## [YOUR INSTRUCTIONS]
Go through the records and filter out every line lacking the word "movie"; copy the lines that remain.

## [INPUT MATERIAL]

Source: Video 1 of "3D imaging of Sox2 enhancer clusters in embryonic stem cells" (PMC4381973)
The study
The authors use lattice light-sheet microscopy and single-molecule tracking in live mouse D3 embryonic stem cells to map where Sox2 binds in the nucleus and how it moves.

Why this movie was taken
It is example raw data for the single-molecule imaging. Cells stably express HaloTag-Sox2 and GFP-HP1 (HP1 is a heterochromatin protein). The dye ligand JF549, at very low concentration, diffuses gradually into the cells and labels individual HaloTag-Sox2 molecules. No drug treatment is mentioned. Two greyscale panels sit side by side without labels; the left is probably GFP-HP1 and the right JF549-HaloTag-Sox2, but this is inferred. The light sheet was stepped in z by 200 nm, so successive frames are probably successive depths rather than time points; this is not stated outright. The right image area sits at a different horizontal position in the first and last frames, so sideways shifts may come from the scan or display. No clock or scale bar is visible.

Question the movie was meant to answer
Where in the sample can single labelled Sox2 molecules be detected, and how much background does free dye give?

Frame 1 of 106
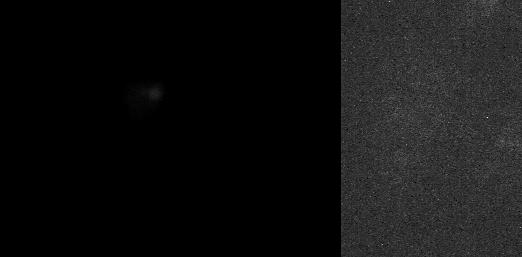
Mouse embryonic stem cells depend on Sox2, a transcription factor that helps keep them pluripotent by binding enhancers. In other work, most Sox2 molecules alternate between diffusing through the nucleus and binding DNA, with specific binding lasting seconds. HP1 binds methylated histone H3 and concentrates in chromocenters, the compact pericentromeric heterochromatin of mouse nuclei, so GFP-HP1 marks both the nucleus and its densest chromatin. Here the cells take up JF549 so sparsely that only a few HaloTag-Sox2 proteins should carry dye. A bound molecule holds its light in one spot, whereas free dye or fast-diffusing Sox2 smears into haze. The scan asks where such spots occur and how much unbound dye obscures them.

At this starting plane, probably the first depth of a z-series, the sheet seems only to graze one nucleus: the presumed GFP-HP1 panel holds a single dim patch with one brighter focus, perhaps the edge of a chromocenter or its out-of-focus light. The presumed Sox2 panel shows a grainy, nearly even background with a few weak hazy patches. Its isolated bright points are nearly pixel-sized, so they could be camera noise, and I would not call any of them Sox2 yet.

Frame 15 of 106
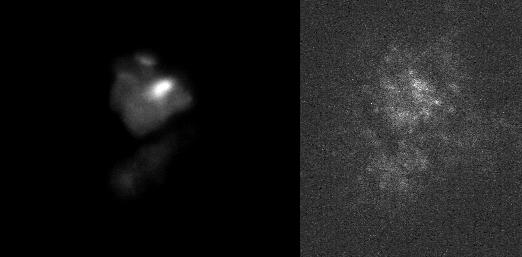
The sheet is probably moving about 2.8 µm deeper, from the edge of one nucleus into its body, so the brightening most likely reflects depth rather than HP1 accumulating. GFP-HP1 now fills a broad nucleoplasm with one intense elongated focus, which supports the earlier chromocenter reading: HP1 is enriched on compact heterochromatin, with a weaker pool elsewhere. A second, smaller focus appears at the nuclear edge, and a neighbouring nucleus emerges dimly from about frame 10.

In the presumed Sox2 panel, spots and haze appear from about frame 6 in two clusters, arranged like the two nuclei. Some spots span several pixels, and a few hold similar positions in frames 8 and 10, so they are better candidates for chromatin-bound Sox2 than the earlier specks. The haze is probably fast-diffusing Sox2, out-of-focus molecules and free dye. It precedes visible GFP-HP1 in the second cell, so some may be cytoplasmic dye, although weak GFP-HP1 could simply be hidden by the display scaling.

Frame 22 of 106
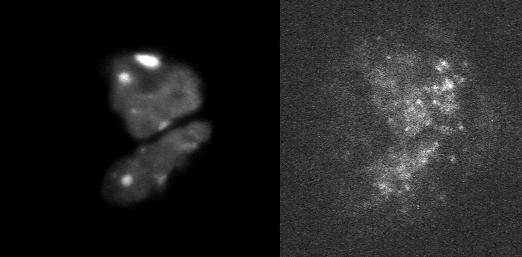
Each nucleus holds several chromocenters at different depths, and the sheet, probably about 1.4 µm deeper, is passing through them in turn. The large GFP-HP1 focus fades by frame 20 as the focus at the nuclear edge brightens and another sharpens nearby. A small edge focus peaks around frames 19-20, then fades. Such staggered changes fit depth better than HP1 redistributing. The "smaller" edge focus at frame 15 was probably just the fringe of this large one. The neighbouring nucleus is now well resolved, and dim areas within both nuclei may be nucleoli, which contain little HP1.

The presumed Sox2 spots become sharper and more numerous, especially along one flank of the upper nucleus. One bright spot stays put from frame 19 to 22, as expected for a chromatin-bound molecule, though several labelled molecules or dye trapped near the nuclear edge could look alike. The Sox2 signal now fills the same two nuclear outlines as GFP-HP1, so the panels line up well, and the lack of spots gathered on the brightest HP1 focus is probably real. Haze still partly fills both nuclei.

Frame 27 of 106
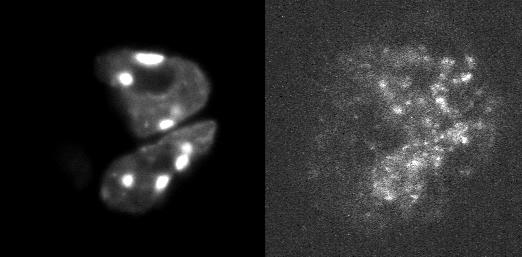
The sheet, probably about 1 µm deeper, now cuts the nuclei where heterochromatin surrounds what is almost certainly a nucleolus. In the upper nucleus the GFP-HP1-poor area darkens into a rounded void, with the large chromocenter against its outer side and another nearby, which strengthens the earlier nucleolus reading. In other work, mouse chromocenters often sit against nucleoli or the nuclear envelope. The neighbouring nucleus shows more chromocenters along its far flank: a diffuse patch at frame 24 sharpens into one focus, then two touching foci by frame 27. Steady chromocenters coming into focus explain this better than HP1 assembling. A third nucleus barely appears beside them.

The presumed Sox2 spots now extend to the narrow tip of the lower nucleus, and at frame 25 a dark gap separates the two clusters much as it does the nuclei, which supports mainly nuclear signal. A sparse area in the upper nucleus may be the nucleolus. Many spots change between planes, so I cannot separate unbinding or bleaching from leaving focus.

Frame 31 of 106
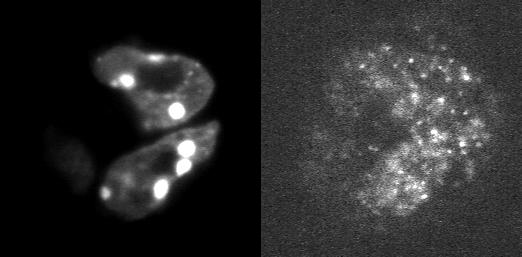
The nuclei still show steady heterochromatin at changing depth, now probably 0.8 µm further in. In the upper nucleus, the chromocenter on the nucleolus's outer side thins and the one facing the neighbour fades, while a third grows from a blur at frame 27 to a bright disc by frame 31. The lower nucleus also loses one focus and gains another at its far end. Several small GFP-HP1 puncta appear beside the upper nucleolus from about frame 29, probably minor heterochromatin patches. The lower nucleus's void sharpens against its paired chromocenters, probably another nucleolus.

The presumed Sox2 signal resolves into more discrete spots in the upper nucleus, but stays hazier in the lower one. One bright spot at the upper flank persists through all five planes, consistent with a chromatin-bound molecule, or several stacked in depth. A Sox2-poor notch matches the indented side between the nuclei, so the sparse area I tentatively called nucleolar may partly lie outside the nucleus.

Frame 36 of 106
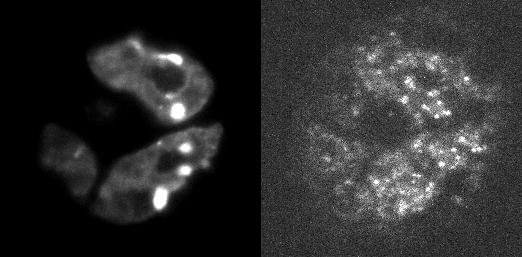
The cells still look static at these depths, and the sheet, probably about 1 µm deeper, is leaving some chromocenters and entering others. In the upper nucleus the chromocenter at the indentation dissolves into nucleoplasm by frame 36, while one on the nucleolus's outer rim replaces its thinning neighbour. A small focus on the opposite rim peaks and fades. The lower nucleus's touching pair shrinks apart, as two spheres would when cut past their middles. The third nucleus now shows clear nucleoplasm. From about frame 33 a much fainter GFP-HP1 patch appears in the space between the three, probably the cap of a fourth nucleus.

Sox2 spots follow this anatomy better: a faint cluster appears where the third nucleus should lie. The large dark area matches most of the space between nuclei, whereas smaller voids, one ring-like in the lower nucleus at frame 34, match the nucleoli. Sox2 is therefore probably sparse in nucleoli.

The upper-flank spot persists again. If it is the same one, it spans nearly 2 µm, which makes one bound molecule less likely than several stacked ones.

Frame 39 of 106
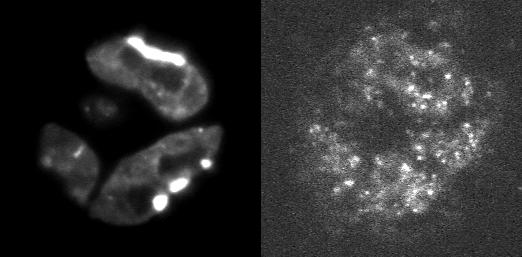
Heterochromatin in the upper nucleus turns out to be more connected than single planes suggested. Over probably 0.6 µm of depth, two separate GFP-HP1 foci on its outer side join into one continuous bar by frame 38, lying along the nuclear edge and flanking the large nucleolus and a second, smaller void, probably another nucleolus. They are therefore probably parts of one curved mass of clustered chromocenters, cut lengthwise here; fusion in progress would look similar but is less likely. The chromocenter facing the neighbour fades out. In the lower nucleus the nucleolar pair disappears, its void lengthens, and two peripheral chromocenters sharpen.

The fourth nucleus, so far only a faint patch, brightens and gains a small HP1 punctum. Its Sox2 counterpart still looks mostly dark, as expected if the sheet only grazes it.

Sox2 spots become clearer in the third nucleus. In the upper one they ring a dim hole at frames 37-38, supporting nucleolar exclusion.

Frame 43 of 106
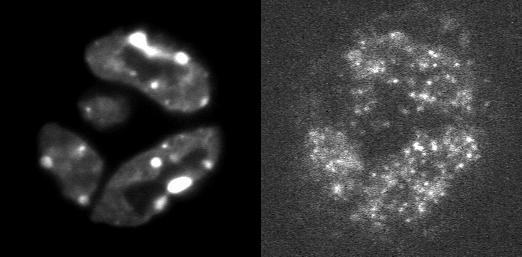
The heterochromatin keeps its fixed architecture as the sheet goes probably 0.8 µm deeper. In the upper nucleus, the GFP-HP1 bar narrows until a round focus at one end is nearly separate, which supports linked chromocenters cut lengthwise rather than fusion. The two voids now form one trough, so they are probably one lobed nucleolus, not two as I suggested. Chromocenters sharpen on its far rim and, from frame 41, along the lower nucleus's long nucleolus; others there fade.

The fourth nucleus widens and brightens. A faint group of Sox2 spots beside the upper cluster, distinct by frame 43, roughly matches its position, so part of what I assigned to the upper nucleus or called dark may be its Sox2. Near its margin, one small spot stays put through frames 40-42. That short depth range fits one immobile molecule, though trapped dye could look the same. By contrast, a broad patch in the lower nucleus swells at frame 40 and breaks up by 41, perhaps several molecules or defocused light. The third nucleus becomes hazier.

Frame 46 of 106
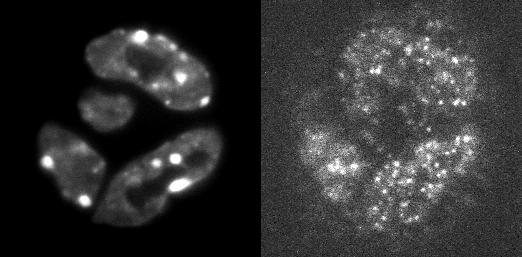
The nuclei keep their heterochromatin layout while the sheet moves probably 0.6 µm deeper. In the upper nucleus, the GFP-HP1 bar fades by frame 45, leaving a chromocenter at one end and small puncta along the nuclear edge. Meanwhile a diffuse patch beside the nucleolus condenses into a bright chromocenter by frame 46, most simply its body coming into focus. In the lower nucleus, a second disc likewise overtakes its neighbour. It lies between two separated dark lobes, perhaps one nucleolus constricted here or two nucleoli. The fourth nucleus widens and its punctum fades, so that patch was small.

Sox2 spots stand out better in the lower nucleus, and a pair in the upper and a cluster in the third hold position through frames 45-46, consistent with immobile molecules. A few faint spots now fall in the HP1-free gap. If the panels align, these are probably non-nuclear dye or labelled cytoplasmic protein, so a spot alone does not prove chromatin binding.

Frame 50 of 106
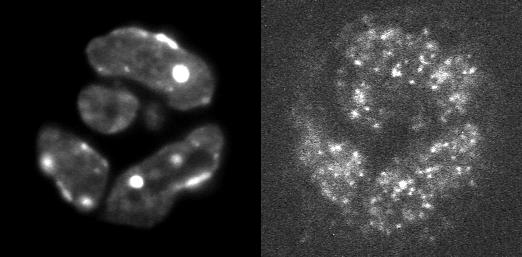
The cells keep the same nuclear architecture, and the sheet, probably 0.8 µm deeper, is leaving the nucleoli. In the upper nucleus, GFP-HP1-poor space gives way to nucleoplasm while the adjacent chromocenter swells into a large disc, consistent with its widest section. The lower nucleus loses one nucleolar lobe, which shrinks to a small hole before vanishing; the other persists. Its peripheral focus thins into a long strip, and a similar strip brightens on the upper nucleus's outer edge, suggesting heterochromatin flattened against the nuclear envelope.

The fourth nucleus shows a dim interior, perhaps a small nucleolus. Beside it, a faint body emerges from frame 48, probably a fifth nucleus or a lobe of the fourth.

Sox2 spots in the fourth nucleus become brighter and separate clearly from the upper group, strengthening that assignment. Some spots I called probably non-nuclear lie roughly where the fifth body appears, so they may instead be its Sox2. A bright spot in the lower nucleus persists through frames 49-50, too briefly in depth to establish binding.

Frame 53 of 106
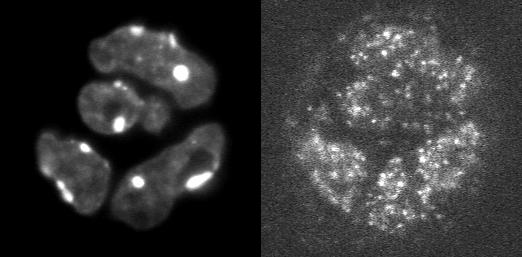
The nuclei show the same steady heterochromatin at changing depth, probably 0.6 µm further in. In the fourth nucleus, the dim interior deepens into a distinct hole while a diffuse GFP-HP1 patch sharpens into a bright chromocenter beside it, strengthening the nucleolus reading. The lower nucleus's remaining nucleolus widens, and the strip against it thickens into a rod. That strip was therefore probably the fringe of a larger chromocenter between nucleolus and envelope, rather than the thin sheet I suggested. Peripheral chromocenters also exchange in the third and upper nuclei.

The fifth body grows until it meets the fourth nucleus at a small point, so a lobe remains as plausible as a separate nucleus. Scattered Sox2 spots now occupy its approximate position.

One Sox2 spot in the upper nucleus persists through all four planes, consistent with an immobile molecule. Sox2 in the lower nucleus splits into two groups, with a strip between them at roughly half the signal of its flanks, although GFP-HP1 nucleoplasm runs across it without a break. The two panels overlay too closely for misalignment to explain this; sparse labelling or locally Sox2-poor chromatin could.

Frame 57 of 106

## [SOLVED PROBLEM]
Why this movie was taken
Question the movie was meant to answer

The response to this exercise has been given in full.